Fakat bu ülkede maalesef her şey paranız üzerinde dönüyor.

 

Biraz da karakter, biraz da rol önemli.

 

Ve tabii cesaret.

 

Artık yapımcılar Nebahat Çehre’nin sesini duyup kendilerini biraz değiştirmeyi denemeli.

 

Ve bu konuyu ciddi masaya yatırmalılar.

 

Çünkü bizim ülkemizde oyuncular hep bir kalıp içine oturtuluyor.

 

O kalıp asla bozulmuyor.

 

Nebahat Çehre bıkmadan usanmadan bu konudan bahsetmeye devam etsin konu gündeme gelsin.

 

Eninde sonunda sesini duyan bir cesur çıkacaktır.

 

Bu sebeple belki tıkanan dizi sektörü de kendine gelmiş olur.

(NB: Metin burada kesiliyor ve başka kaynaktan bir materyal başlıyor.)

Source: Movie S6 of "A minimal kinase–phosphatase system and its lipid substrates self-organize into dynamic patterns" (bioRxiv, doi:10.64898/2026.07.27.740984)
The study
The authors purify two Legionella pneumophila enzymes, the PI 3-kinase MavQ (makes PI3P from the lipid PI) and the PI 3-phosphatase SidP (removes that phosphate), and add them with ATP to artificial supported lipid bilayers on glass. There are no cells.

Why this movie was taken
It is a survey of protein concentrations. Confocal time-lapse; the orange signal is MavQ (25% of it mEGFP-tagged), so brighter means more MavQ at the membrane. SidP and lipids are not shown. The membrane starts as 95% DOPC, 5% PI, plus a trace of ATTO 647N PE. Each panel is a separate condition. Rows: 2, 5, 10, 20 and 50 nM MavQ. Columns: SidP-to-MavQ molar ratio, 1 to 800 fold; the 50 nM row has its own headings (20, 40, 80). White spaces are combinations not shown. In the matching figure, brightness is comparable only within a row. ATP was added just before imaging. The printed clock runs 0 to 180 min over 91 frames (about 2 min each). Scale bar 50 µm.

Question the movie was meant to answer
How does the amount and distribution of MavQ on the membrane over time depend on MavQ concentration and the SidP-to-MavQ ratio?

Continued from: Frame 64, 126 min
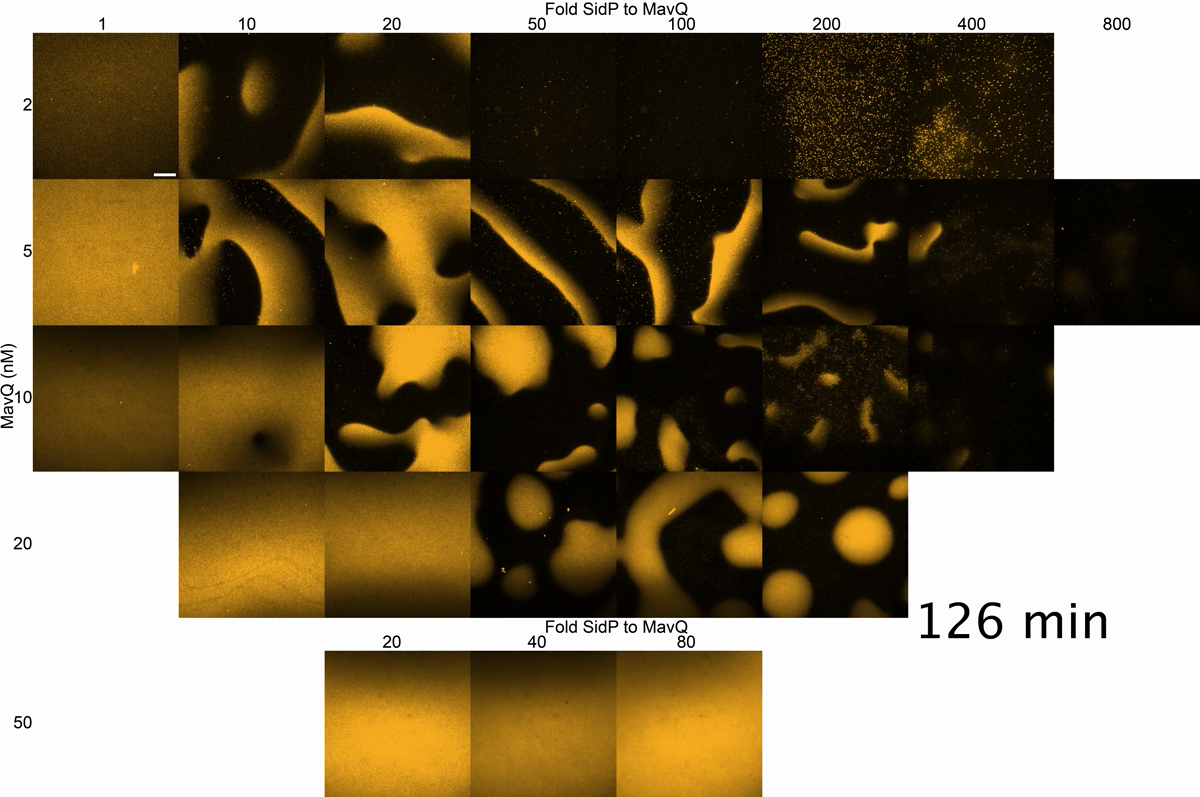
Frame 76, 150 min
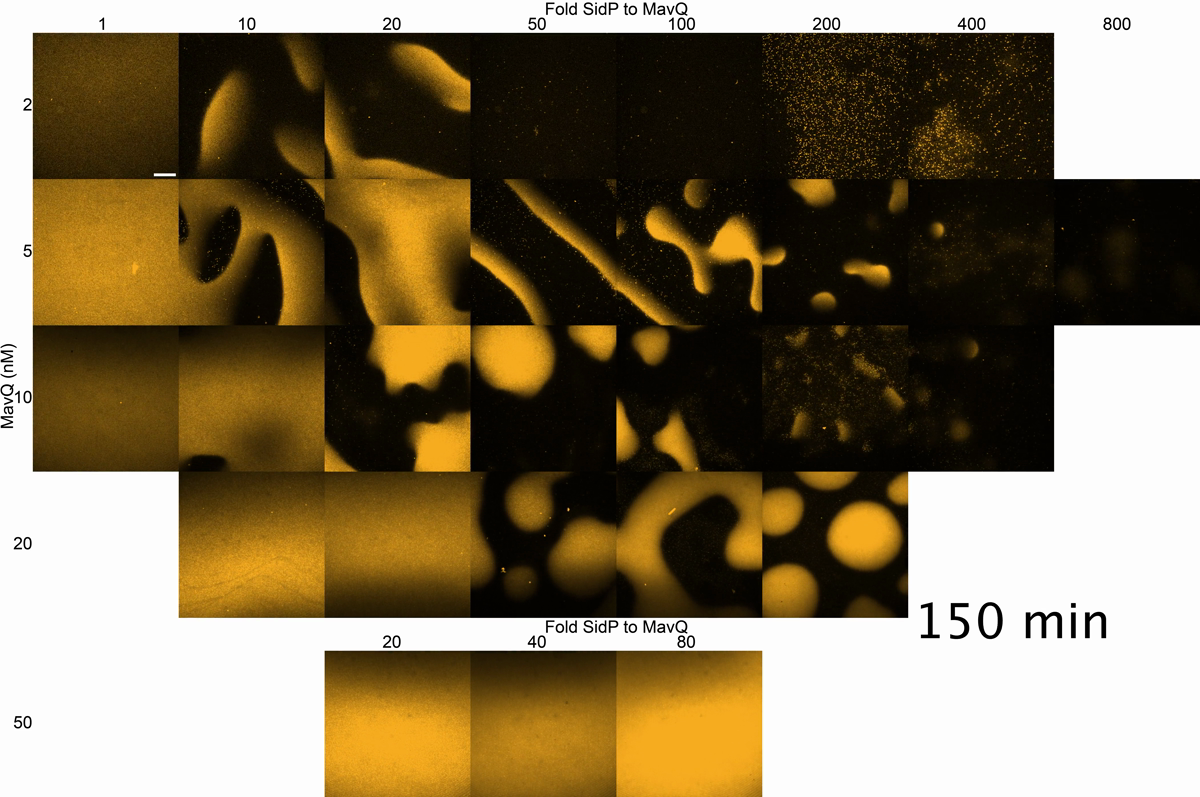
The lipid cycle is now eliminating small MavQ domains while large ones grow. At 10 nM, 50-fold, the isolated disc shrinks and disappears by about 146 min beside a large domain that gains about 15% in area. At 2 nM, 20-fold, an oval shrinks as it drifts and is gone by 150 min. At 10 nM, 20-fold, a finger's neck breaks by about 138 min, and the fragment retreats. At 20 nM, 200-fold, the central disc widens from about 118 to 149 µm. Small domains probably lose PI3P fastest across their edges, and the MavQ they release may also feed larger ones.

Compaction now reaches 5 nM: at 200-fold, bands break into short pieces and spots. At 50-fold, however, parallel bands advance broadside at about 4 µm/min, with a new one entering behind, so recruitment ahead and SidP clearance behind probably still drive travelling waves. At 2 nM, 20-fold, a band's end pinches off by about 142 min, then merges with a drifting patch.

At 10 nM, 10-fold, the last hole blurs into a broad dim zone while a new sharp-edged gap enters view, so kinase dominance there is incomplete.

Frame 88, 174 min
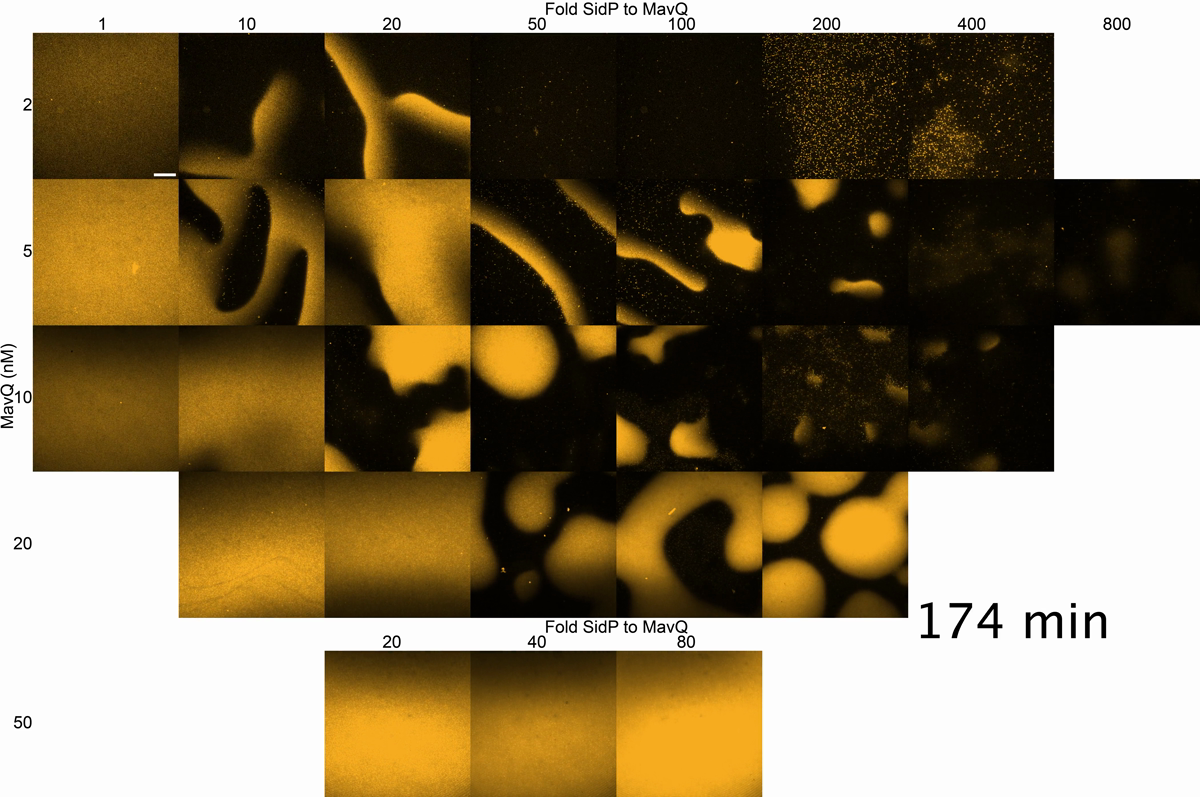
The lipid cycle is still running after almost three hours, and at 20 nM growth now ends in fusion. At 20 nM, 200-fold, the enlarging MavQ discs touch and merge, one pair by about 158 min and another by about 170 min, so MavQ-rich membrane comes to fill more than half the field despite the high SidP ratio. At 50-fold, the smallest disc shrinks almost to nothing beside growing neighbours.

Dilute membranes stay mobile. At 5 nM, 50-fold, two parallel MavQ bands advance the same way by roughly 70-80 µm without merging. Each probably leaves SidP-cleared membrane that must recover its PI before the next front can pass. Another band sweeps in at 100-fold, and the holes at 10-fold shift and stretch. At 2 nM, 10-fold, a patch joins a band entering from below. At 5 nM, fewer pieces remain in view at 200-fold, and the 400-fold spot shrinks away within the field by about 154 min, which fits PI3P loss.

At 5 nM, 800-fold, two faint fixed patches begin to blink out of step, each about every 8 min. Local PI3P build-up and removal probably alternate there, too weakly to launch a wave.

At 10 nM, 100-fold, the lower domains round up while the upper one grows pointed arms. At 10 nM, 10-fold, the sharp gap closes to a dim zone, so kinase prevails.

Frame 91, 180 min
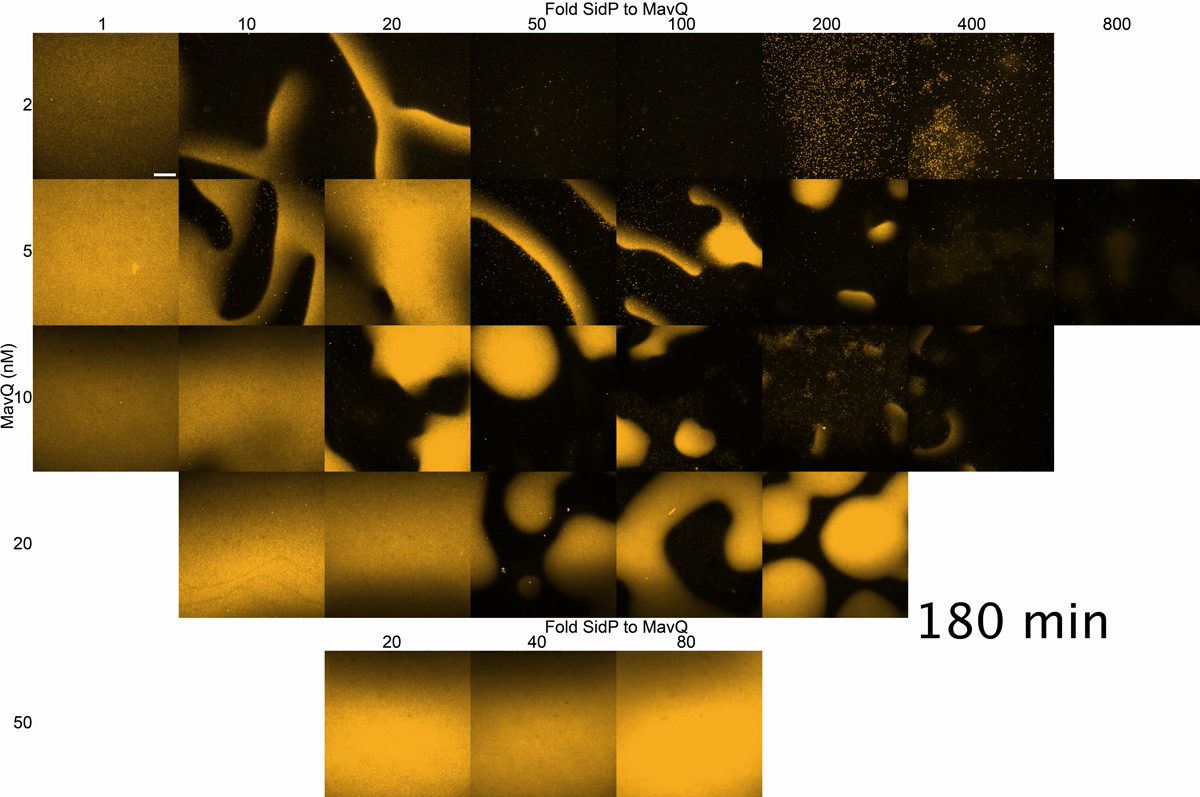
The lipid cycle is still turning over at three hours, so mobility has not stopped with age. At 5 nM, 50-fold, both MavQ bands advance another 20 µm or so in the same direction. At 100-fold, a new band enters behind the earlier one, and at 200-fold small pieces drift and change shape. At 2 nM, 10-fold, the band pushes further into view with its joined patch. Recruitment ahead and PI3P removal behind probably still drive these fronts.

At 10 nM, 400-fold, a faint patch grows into a clear MavQ crescent within 6 min, larger than the short-lived patches before it, while 200-fold fragments also rearrange. Excess SidP probably keeps these domains mobile by clearing PI3P before they can settle. At 5 nM, 800-fold, the two fixed patches still brighten alternately, one peaking at 176 min as the other dims.

Kinase gains ground at 5 nM, 20-fold, where MavQ fills much of a dim wedge, leaving a small notch. Over these 6 min the fused 20 nM, 200-fold domains grow only slightly and the filled 50 nM membranes barely change, consistent with kinase dominance at 50 nM and slow edge growth at 20 nM.

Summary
MavQ and SidP form a lipid cycle: MavQ spends ATP to make PI3P, and SidP removes it. MavQ probably binds where its product accumulates, while SidP and perhaps PI depletion supply a slower brake.

Most membranes held little MavQ at 0 min. MavQ then usually spread as a haze, was largely lost within a frame or two, and returned as sharp-edged rings, spirals or bands. This loss came by 2 min at 50 nM, at 4-8 min at 20 nM, 2-12 min at 10 nM, about 8-18 min at 5 nM and 22-34 min at 2 nM. Kinase-rich membranes then filled in, with 50 nM, 40-fold nearly even by 28 min and the last dim spot at 80-fold gone by 72 min, and they went on gaining MavQ long after.

After about 60 min, patterns diverged. At 2 and 5 nM, many bands kept travelling at a few µm/min, breaking and fusing to 180 min. At 10 nM, bands shortened into compact domains after about 100 min, although high-SidP membranes stayed mobile. At 20 nM, domains rounded up and grew; the central disc at 200-fold widened from about 70 µm (58 min) to 150 µm (150 min), then fused with neighbours. Continued movement suggests that ATP had not run out.

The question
The movie answers clearly for distribution and partly for amount. Low SidP ratios favour even coverage, intermediate ratios give holes and bands, and high ratios give isolated patches or almost no MavQ (58 and 86 min). More MavQ extends patterning to higher ratios: at 100-fold, 2 nM stays off, 5 nM forms bands and 20 nM forms broad domains. Ratio alone is not decisive, nor is SidP dose: at about 4 µM SidP, 5 nM MavQ is nearly off, 10 nM patchy, 20 nM forms discs that merge and 50 nM fills. Amount broadly falls with SidP at 5 and 10 nM, but not evenly: 5 nM, 20-fold ends with more MavQ than 10-fold, and at 20 nM the 200-fold membrane ends fuller than 50-fold. Time matters as well, since even the evenly covered 1-fold membranes brighten for the full 180 min. Patterning also concentrates MavQ: at 10 nM, 20-fold domains are brighter than the even 1-fold membrane. Amounts compare only within rows, the brightest late panels saturate, and each condition has one field.

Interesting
1. Small domains die while large ones grow. A 10 nM, 50-fold disc vanishes by 146 min as its large neighbour expands, and 20 nM, 200-fold discs grow until they fuse. Reaction and diffusion could create an effective edge cost, or MavQ self-association could. I am confident in the pattern, not the cause. In the study's companion movies, SidP and a PI3P probe both overlie MavQ domains, so the brake is not confined to cleared membrane. Photobleaching recovery and domains of set size would help.

2. Most patterning membranes pulse first (10 nM, 10-fold, filled at 10 min and nearly empty at 12 min). This suggests a delayed brake. The 1-fold membranes, and a companion control without SidP, brighten without this loss, which favours SidP over PI depletion alone. I am sure of the pulse, less so of the brake. Vary PI and SidP separately while imaging SidP and PI3P faster than every 2 min.

3. At 5 nM, 800-fold, two faint fixed patches blink alternately about every 8 min (160-180 min), like local oscillators too weak to launch waves. I am fairly confident of the blinking, but it spans only two or three cycles in one field. Longer, faster imaging would test it.

4. MavQ specks multiply at 2 nM, 200- and 400-fold, mostly by 18 min, and a dense cluster expands at 400-fold (58-150 min). They may be aggregates, bilayer defects or MavQ-SidP assemblies; I am unsure which. Test without ATP and with catalytically dead SidP or MavQ.

Ağlanıyor mu? Gülünüyor mu?

Evet evet. Bazı izleyici hep bu kriter peşinde koşuyor.

 

“O dizi de ağlanıyor mu?”

 

“Cem Yılmaz’ın filminde gülünüyor mu?”

 

Yani soruyor, sorguluyor eğer bu istedikleri yoksa gitmiyor filme.

 

Ya ağlamak ya da gülmek istiyor bazı izleyici.

 

Arası yok.

 

Yani “Yönetmen ne anlatmak istemiş. Senarist nasıl bir tavır ortaya koymuş. Oyuncu nasıl rol çıkartmış” merak etmiyor.

 

Edenler tabii var genellemiyorum.

 

Ama etmeyenler, Cem Yılmaz'ı sürekli eleştiriyor.

 

Adam sahnede güldürüyor ya. İşte sinemada da, güldürsün diye bekleniyor.

 

Neden?

 

Cem Yılmaz’ın komikliğinin ölçülebileceği yer gösterisi, filmleri değil.

 

Filmlerinde tamamen yönetmen tarzını ortaya koyuyor.

 

Biraz böyle bakmak gerek olaya. İnanın daha mutlu olursunuz.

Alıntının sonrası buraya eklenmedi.